Resurrection easter

May Christ Easter in You

The Jesuit poet, Gerald Manley Hopkins in his poem, “The Wreck of Deutschland”, describes EASTER as a verb. The poem refers to a tragic event, a shipwreck in 1875 in which five Franciscan nuns on their way from Germany to New York were drowned with others in the freezing waters off the coast. Hopkins in the poem uses the noun Easter both as an action word, something that happens, and a state of being, Easter as happening to us and something that is “in us”.

Of course, Easter is about Jesus Christ rising from the dead. Easter proclaims His victory, the victory of God over death and sin. Easter celebrates the Lord bursting out of the tomb three days after having died on the cross and after having been buried in the tomb.

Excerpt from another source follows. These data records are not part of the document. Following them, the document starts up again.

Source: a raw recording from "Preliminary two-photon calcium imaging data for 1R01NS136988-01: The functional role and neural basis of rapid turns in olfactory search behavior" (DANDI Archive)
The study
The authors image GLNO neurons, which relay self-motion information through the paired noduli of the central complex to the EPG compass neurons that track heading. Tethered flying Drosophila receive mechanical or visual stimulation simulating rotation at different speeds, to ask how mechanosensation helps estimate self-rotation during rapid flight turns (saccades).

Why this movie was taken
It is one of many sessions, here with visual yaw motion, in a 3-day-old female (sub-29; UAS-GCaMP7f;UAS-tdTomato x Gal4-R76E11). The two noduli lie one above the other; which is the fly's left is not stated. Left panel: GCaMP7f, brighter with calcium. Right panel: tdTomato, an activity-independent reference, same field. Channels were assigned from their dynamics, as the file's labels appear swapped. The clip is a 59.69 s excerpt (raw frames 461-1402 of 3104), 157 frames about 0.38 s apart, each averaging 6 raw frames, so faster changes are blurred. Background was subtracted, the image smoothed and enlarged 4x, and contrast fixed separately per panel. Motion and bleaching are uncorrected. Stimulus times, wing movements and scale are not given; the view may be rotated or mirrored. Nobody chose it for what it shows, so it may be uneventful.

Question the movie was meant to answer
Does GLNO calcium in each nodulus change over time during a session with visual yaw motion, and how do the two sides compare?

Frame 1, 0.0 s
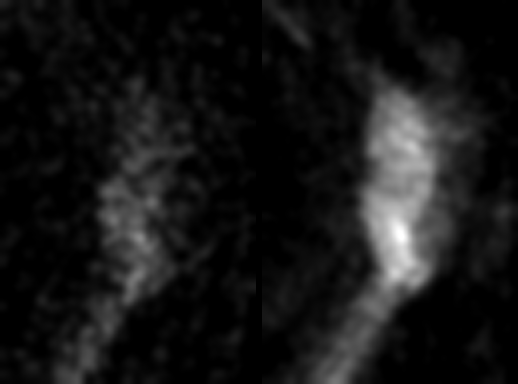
GLNO neurons carry self-motion signals from the lateral accessory lobe and gall to their terminals in the paired noduli, each cell supplying only the nodulus of its own side (PMC6283239). Connectome work places these terminals upstream of PEN neurons (PMC9477501), which push the EPG heading bump around the compass when the fly turns (PMC5440168). Turning in opposite directions should therefore drive the left and right noduli differently, and visual yaw motion tests whether GLNO calcium carries such a signed rotation signal.

The tdTomato reference shows the GLNO arbors as two abutting noduli, one above the other, with a slight narrowing probably marking the midline between them. A labelled neurite bundle runs away from the lower nodulus.

Both noduli start with low calcium: GCaMP7f is faint and grainy, though averaged over each nodulus it is well above the tissue-free background, so resting activity can be followed. The lower nodulus is nearly twice as bright as the upper one. tdTomato is only about a sixth brighter there, so extra labelled membrane explains little of this, and a real side-to-side difference in activity is more likely. A single frame cannot tell whether the fly is seeing motion, and only a GCaMP7f change without a comparable tdTomato change will count as a response.

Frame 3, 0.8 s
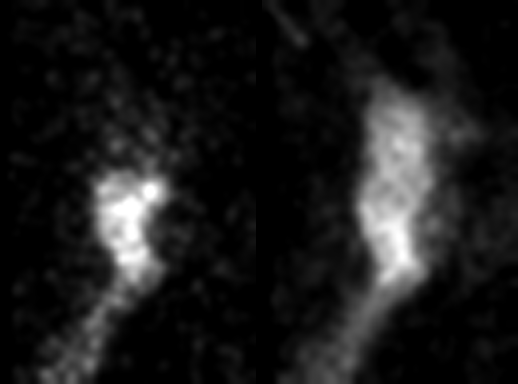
The GLNO terminals of the lower nodulus are strongly activated while those of the upper nodulus stay quiet. GCaMP7f nearly doubles across the lower nodulus by 0.4 s and climbs to about 2.5 times its starting level by 0.8 s, stopping sharply at the presumed midline. The tdTomato reference rises there by only about a tenth, so calcium has risen in these terminals; motion or extra membrane in focus cannot account for it. This also means the two sides now differ in activity, beyond any difference in labelling.

GCaMP7f can rise within about 0.1 s, so the continued climb suggests spiking, and calcium entry through voltage-gated channels, is being sustained. The bundle brightens only modestly, as expected if calcium enters mainly at terminals.

One-sided drive is what a signed rotation signal would look like, and could push PEN neurons to shift the heading bump. Visual yaw or the fly's own attempted turn could be the source; without stimulus or wing records, they cannot be separated. In other work, fly GLNO neurons are reported to rely mainly on motor signals, with visual input as an alternative (PMC11703117). The upper nodulus stays at about its dim starting level, so no clear inhibition shows there.

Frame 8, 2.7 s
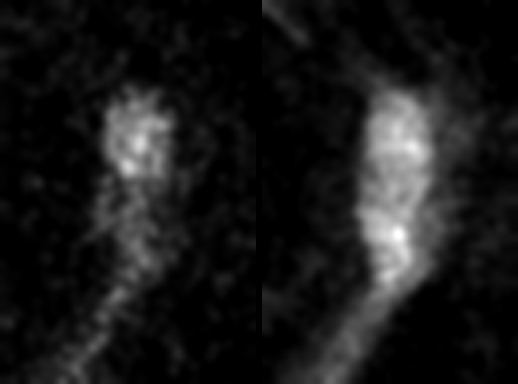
GLNO activity switches sides. Calcium in the lower nodulus stays high through about 1.5 s, begins to ease by 1.9 s, is past the halfway point of its fall by 2.3 s and has mostly collapsed by 2.7 s. The upper nodulus is barely raised at 2.3 s but is clearly the more active side at 2.7 s, again with a sharp edge at the presumed midline. tdTomato is about a tenth brighter on whichever side is active, probably sensor light leaking into the reference channel; this is far too little to explain the exchange, so the terminals themselves have changed activity. The upper terminals' earlier silence therefore reflected weak drive, not missing sensor or poor focus.

Opposite responses in sequence are what a signed rotation signal predicts. Probably the visual motion, or the fly's attempted turn, stopped or reversed near 2 s. The lower side's fall also includes slow calcium clearance and unbinding from GCaMP7f, so its drive may have ended earlier. Opposite tuning of the inputs or inhibition between sides could produce the exchange. The neurite bundle dims more slowly than the lower terminals, as expected if its fibres supply that side but clear calcium less quickly.

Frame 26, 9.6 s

The intriguing words of the poem, “let Him easter in you”, captures another aspect which is that we share in its mystery and victory. We are not spectators at the death and resurrection of Christ. Easter is not for Christ alone but also for us. Easter is shared with us. To have Him “easter in us”, is to be free of sin and its terrible consequences. It is to live for God.

St. Paul in his letter to the Romans puts it this way: “Just as Christ was raised from the dead by the glory of the Father, so too we might walk in the newness of life”. (Romans 6:4). St. Paul is talking about baptism as union with the death and resurrection of Christ. In the water of baptism we are joined to the Easter action of God, dying to sin and rising out of the water to life in Christ.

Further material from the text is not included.